A questão que aflora é uma só: quem de fato ‘fala’ em nome da sociedade? Assange com suas 265 milhões de palavras ou aqueles que, unificados sobre interesses corporativos e/ou geopolíticos operam na sua satanização mundial? A pesquisadora Cleofe Sequeira (in ‘Jornalismo investigativo’) relativiza o papel do jornalismo investigativo, mas ainda crê em seu poder de ‘guardião da sociedade’, desde que as ‘instituições oficiais’ funcionem a contento.


O WikiLeaks pulverizou esse mito e, paradoxalmente, associado às empresas tradicionais de mídia, escolhidas a dedo, realizou até aqui o maior vazamento de informações supostamente confidenciais, ditadas pela geopolítica americana ao redor do planeta. As informações foram veiculadas nos principais jornais do mundo, a saber: The New York Times, dos Estados Unidos, El País, da Espanha, Le Monde, da França, The Guardian, da Inglaterra, e o semanário Der Spiegel, da Alemanha.

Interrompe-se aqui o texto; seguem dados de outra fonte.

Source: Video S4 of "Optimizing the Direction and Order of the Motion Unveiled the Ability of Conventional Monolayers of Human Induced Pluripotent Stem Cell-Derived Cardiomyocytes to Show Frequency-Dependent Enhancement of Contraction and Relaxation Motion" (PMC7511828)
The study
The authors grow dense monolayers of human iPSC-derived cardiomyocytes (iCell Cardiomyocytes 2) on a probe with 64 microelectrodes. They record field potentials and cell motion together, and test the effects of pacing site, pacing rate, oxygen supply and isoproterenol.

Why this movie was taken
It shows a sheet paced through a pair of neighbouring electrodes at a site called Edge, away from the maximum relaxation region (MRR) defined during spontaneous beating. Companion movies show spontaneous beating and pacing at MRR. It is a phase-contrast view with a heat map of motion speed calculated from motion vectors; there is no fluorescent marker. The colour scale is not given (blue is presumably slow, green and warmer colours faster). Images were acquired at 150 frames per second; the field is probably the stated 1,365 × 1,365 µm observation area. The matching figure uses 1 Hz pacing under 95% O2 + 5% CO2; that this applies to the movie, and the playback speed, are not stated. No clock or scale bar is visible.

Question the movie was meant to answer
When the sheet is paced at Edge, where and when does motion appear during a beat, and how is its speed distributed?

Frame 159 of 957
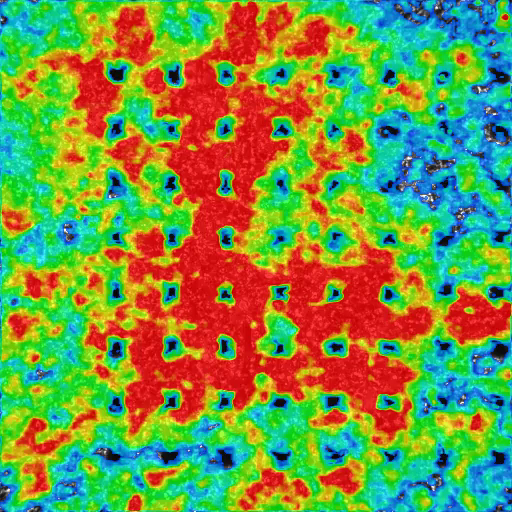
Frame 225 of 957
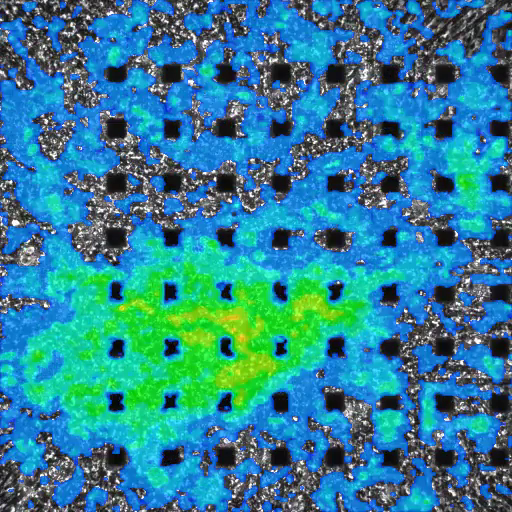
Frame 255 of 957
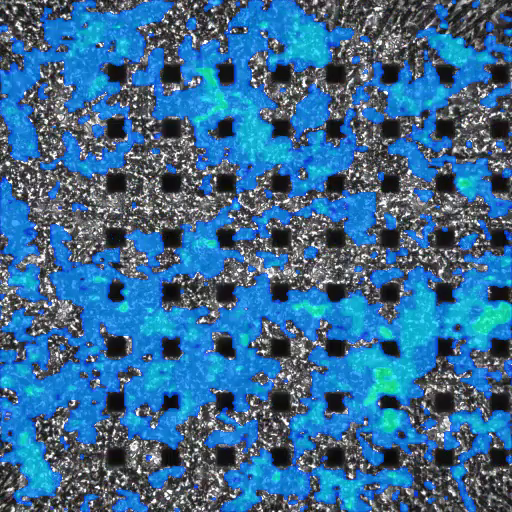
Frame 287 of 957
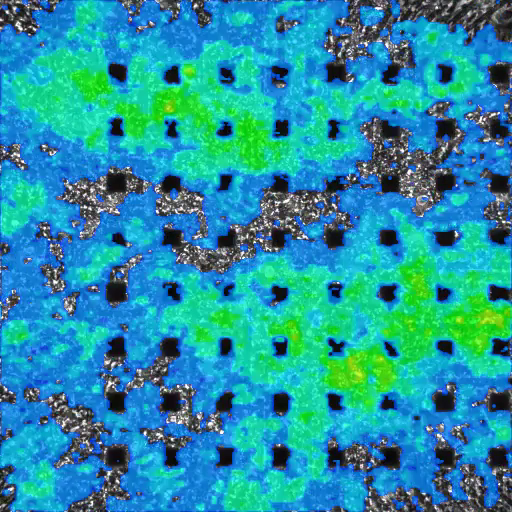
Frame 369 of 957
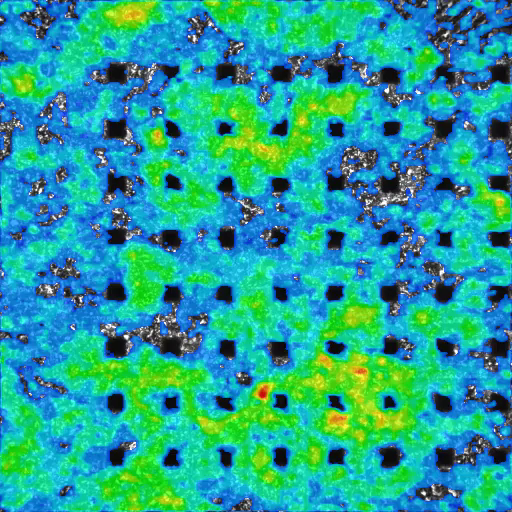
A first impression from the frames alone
The strip that stays slow in relaxation is crossed by top-speed tissue at contraction onset. Seen: at frame 159 a fast band runs through rows 1 to 6 and crosses the position of the later strip at the top of the scale. In relaxation (287-352) and return (383-406) the same tissue is among the slowest, and the fast bands lie along the strip on either side. Inference: these cells are not simply held down by strong local adhesion, because they move fast once per beat. The strip is more likely a balance line between opposing pulls that exists only in some phases, or it moves as a block during early shortening. This weakens the anchorage explanation in the notes and shows that relaxation is not the spatial reverse of contraction.

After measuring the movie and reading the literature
Slow strip still moves when contraction begins
In one beating sheet of human heart cells, a strip that barely moves during relaxation is carried along with the rest toward the pacing electrodes when contraction begins and then sits between tissue moving in opposite directions, so firm attachment to the dish alone is unlikely to explain it, although attachment was never measured.

Adhesion was not measured, so the reader's main argument, that this strip is not held down, can only be tested through motion. One of my own tests also failed: the strip is not the most strained tissue. In four of four Edge-paced beats, 9 of 20 bands shifted up or down shorten more.

A beating sheet of human heart cells shows a strip that hardly moves as the sheet relaxes. The first reader saw top-speed tissue cross it at the start of contraction. That is partly right. At frame 159, which is peak contraction speed and a single map state, the strip as a whole is average, 22.6 against 23.0 um/s; only x 180-260 is at the top of the scale. In the unmapped movie the strip is somewhat slower than the rest even early, ratio about 0.8. By relaxation the ratio is below one half, in four of four beats.

Tracking shows a sequence. The strip first travels about 1 um downward within about 100 ms and drifts back, while tissue above goes 2 um down and tissue below reverses to 1.8 um up, in four of four beats. The strip lies between these opposing movements. That is a balance line in the sense of motion; that balanced forces cause it is inferred.

Changing the pacing site is the best test available. Early strip motion points to the electrodes in 8 of 8 beats, within 15 degrees, though from only two sites in one sheet. Against the wrong site only 5-9% of strip blocks agree at four frames. Most of the sheet does the same, so this is common motion toward the pacing site. With the second site the strip moves 1.7 um sideways, and its excursion rises from half that of the rest to about nine tenths. Strong, direction-independent pinning would not allow that.

Some evidence favours a fixed component. Under the second site the strip is still displaced less in held contraction, 0.94 against 1.47 um. Relaxation maps in the three conditions correlate at 0.70-0.93. Modest adhesion, cell density or strength differences could set where the line forms.

The source paper prints the maps and states that direction depends on pacing site; its averaged traces in Figs 4 and 5 cannot show the strip. The nearest paper, PMC9299844, describes heterogeneous multiphasic motion on rigid dishes. What is left is a modest new case: a quiet strip whose quietness depends on the pacing site. Traction maps and more sheets are needed.

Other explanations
1. Stronger adhesion in the strip: for, half the excursion under Edge and spontaneous beating, less held displacement under MRR too. Against, it moves ~1.7 um under MRR (4 of 4 beats) and in S3 slow contraction reaches 2.3 times the speed of the rest (1 beat). ~15% as main cause; a partial contribution is open.
2. Fixed differences in contractile strength, calcium or cell density that decide where the balance line forms: compatible with, and upstream of, the preferred account; untested. ~50% as a contributor.
3. Heat-map or tracking artefact: unmapped S6 shows the same phases in 4 of 4 beats above a 0.044 um floor. ~2%. Coarse sampling does make the change look abrupt.
4. Different tissue at 159: displacement of at most ~4 um; rejected.
5. Inactive tissue passively carried: not excluded; strip strain is ordinary compared with shifted bands and no calcium was imaged. ~10%.

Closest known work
PMC9299844 (opened, passages) is nearest: hiPSC-CM monolayers on rigid glass or plastic move in heterogeneous, multiphasic ways despite uniform action potentials; this is nearly lost on detachment; a 1D model has stronger cells shortening while neighbours stretch, without requiring adhesion differences, though its discussion also invokes differential adhesion. Same: rigid dish, neighbours pulling on each other. Different: in the passages read, no quiet strip and no change of pacing site. Left as new: in one sheet, a strip quiet in relaxation under Edge and spontaneous beating is nearly as mobile as the rest when pacing moves to MRR.
PMC7511828 (source, opened): prints the maps and the dependence of direction on pacing site; no discussion of the strip.
PMC3984432 and PMC13574337: abstracts only; a tracking method and sarcomere-scale heterogeneity.

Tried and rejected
'The strip is the most strained tissue' (my first version): withdrawn; 9 of 20 shifted bands shorten more in each of 4 Edge beats, and 9 of 20 under MRR. At +12 frames under MRR it is near-extremal (1 of 20 more), but that is close to the pacing site. 'Motion toward the site is a strip property': withdrawn; sheet-wide. 'The whole strip is top speed': rejected, rank 49%. 'Onset' for 159: corrected to peak speed. 'Relaxation is unrelated to contraction': rejected, Spearman 0.51. Heat-map artefact: rejected. Spontaneous beats in the a check test were cut off in the output and are not used.

É do jornalista Janio de Freitas, uma das poucas vozes a condenar a tentativa de criminalização de Assange e sua WikiLeaks, uma análise fundamental:




‘É de liberdade de informação que se trata. É do direito dos cidadãos de saber o que seus governos dizem e fazem sorrateiramente, no jogo em que as peças são as comunidades nacionais. É de jornalismo que se trata’.


O editorial do The Guardian completa o raciocínio de Freitas:




‘O principal crime de que WikiLeaks poderia ser acusado é o crime de ter declarado a verdade à cara do poder. O que está em jogo é nada menos que a liberdade da Internet. Tudo mais é pirotecnia para distrair a atenção da batalha real que se combate hoje’.


A despeito das segundas ou terceiras intenções do site e seu fundador, que jura praticar um tipo de ‘jornalismo científico’ (que ‘permite ler uma história nas notícias, a seguir clicar online para ver o documento original em que é baseada’), o acontecimento mundial, político-midiático detonado por Assange e seus colaboradores deve deixar marcas profundas na forma de fazer jornalismo, na era da sociedade da informação e do conhecimento.


Direito fundamental


O que fica patente, num breve olhar sobre a imprensa tradicional, nas diferentes mídias no caso brasileiro, é uma estranha e indiferente apatia. O jornalista Washington Araújo, em artigo recente no Observatório da Imprensa (‘O furo e a ética do coletivo‘) supôs que se o centro político da crise fosse Brasília, e não Washington, a reação teria sido diametralmente oposta – e barulhenta, com capas fartas e muito material editorializado. Talvez não tivesse suscitado, como de resto é o quadro atual, nenhuma atitude investigativa digna de registro. O rei ‘Midas’, apanhado em flagrante na falta de hábito de investigar seriamente o poder, se quedou nu – e passou a repercutir as acusações que desqualificam Julian Assange e sua WikiLeaks.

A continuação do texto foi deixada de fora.